Performance and compression efficiency benchmarking
Several configurations and input 8K videos were tested, which are listed in Table 3.
Benchmarking configuration | |
GPU | GPU RTX 6000 Ada Generation (3 NVENCs) |
Input videos | 7 videos (4 gaming and 3 natural) |
Encoders | HEVC and AV1 |
Presets | P1 (fastest), P4 (medium) and P7 (slowest) |
Tuning Information | Low latency (LL) and high quality (HQ) |
Bitrates | 15, 20, 60, 150, and 250 Mbps |
Two types of benchmarks were performed:
Transcoding Performance: Transcoding was used to minimize the influence of system bottlenecks (file I/O and memory copies between CPU and GPU). To test transcoding, the original 8K videos were pre-encoded with very high bitrates. During transcoding, NVDEC decodes the video. It is encoded by one to three NVENCs, when no split, two-way SFE, and three-way SFE are used, respectively. The performance results are shown in Figures 4 and 5 for HEVC and AV1, respectively.

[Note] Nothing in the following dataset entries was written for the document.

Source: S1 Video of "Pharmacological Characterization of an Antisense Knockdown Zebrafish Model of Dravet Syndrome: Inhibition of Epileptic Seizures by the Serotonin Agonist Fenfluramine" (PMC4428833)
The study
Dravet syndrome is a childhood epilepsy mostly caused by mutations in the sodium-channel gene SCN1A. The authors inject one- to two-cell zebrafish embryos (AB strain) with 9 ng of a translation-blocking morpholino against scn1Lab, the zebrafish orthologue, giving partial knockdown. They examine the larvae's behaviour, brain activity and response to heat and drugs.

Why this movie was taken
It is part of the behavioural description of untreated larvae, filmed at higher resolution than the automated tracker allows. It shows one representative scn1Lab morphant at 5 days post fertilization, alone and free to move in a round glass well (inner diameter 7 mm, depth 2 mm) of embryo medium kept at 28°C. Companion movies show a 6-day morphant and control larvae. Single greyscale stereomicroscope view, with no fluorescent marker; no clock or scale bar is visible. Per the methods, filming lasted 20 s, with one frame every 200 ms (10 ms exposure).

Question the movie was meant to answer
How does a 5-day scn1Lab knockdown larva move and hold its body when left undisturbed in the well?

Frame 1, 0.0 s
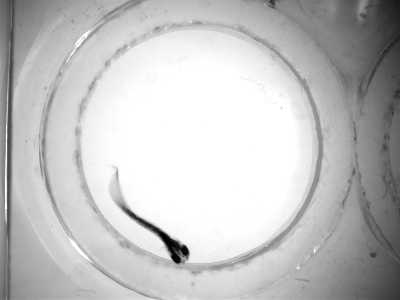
This larva is swimming at the moment filming starts: its trunk holds an S-shaped bend, and its tail has swept far enough within the 10 ms exposure to smear into a pale fan while the head stays sharp. That gradient fits a bending wave that grows toward the tail. At 5 days, larval zebrafish normally swim in short bouts separated by rest. Brainstem neurons start and steer each bout, and spinal circuits alternate left and right motor neuron firing, with commissural inhibition silencing one side while the segmental trunk muscle of the other contracts.

The knockdown targets scn1Lab, a voltage-gated sodium channel that helps neurons fire action potentials. In mammals, loss of SCN1A chiefly weakens fast-spiking inhibitory interneurons, leaving networks overexcitable; whether the same cells fail here cannot be seen. The movie asks how that partial loss shows up in undisturbed movement and posture.

Both dark, pigmented eyes are visible on either side of the head, so the larva appears roughly upright, with its snout at the well wall. The beat could belong to an ordinary bout, a turn or push against the wall, or a seizure-like episode. One frame cannot separate these, and at five frames per second individual tail beats will go unresolved, so bout duration, repetition and posture will be more informative.

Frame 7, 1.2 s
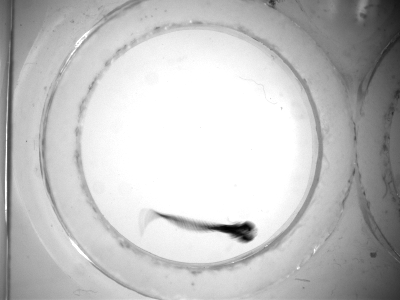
The larva ends its first bout, rests, then launches another, a stop-and-go pattern also typical of healthy larvae. By 0.2 s its tail has stopped, and it stays in place through 1.0 s with its snout at the wall. Motor drive to the trunk has therefore dropped, arguing against continuous convulsion here, though brain activity could be abnormal without movement.

At rest both eyes stay visible, so the larva is roughly upright. A bend behind the head deepens slightly, from about 15° to 20°; contact with the wall, uneven muscle tone or a fixed body curve could each contribute. No bulging swim bladder shows behind the head, where the companion 5-day control has a clear oval. It is probably uninflated, as reported for scn1Lab morphants (PMC6829503), which would deprive the larva of buoyancy and make its posture harder to hold.

Between 1.0 and 1.2 s the larva swings its head about 35° away from the wall and advances it about 1.6 mm. Head and tail both smear, so the whole body is beating, probably after asymmetric brainstem drive that steers the turn. Nothing visible triggers it, and one vigorous bout cannot distinguish spontaneous turning from an escape or seizure-like burst.

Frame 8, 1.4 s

Compression Efficiency Penalty: By splitting encoding work across several NVENCs, a compression efficiency penalty is expected. To measure this penalty, BD-RATE was used across several benchmark configurations to compare the compression efficiency between no-split, two-way SFE, and three-way SFE. This metric indicates the average compression efficiency penalty for the same objective quality. The objective quality metric used in these benchmarks was PSNR. The compression efficiency penalty results are shown in Figures 6 and 7 for HEVC and AV1, respectively.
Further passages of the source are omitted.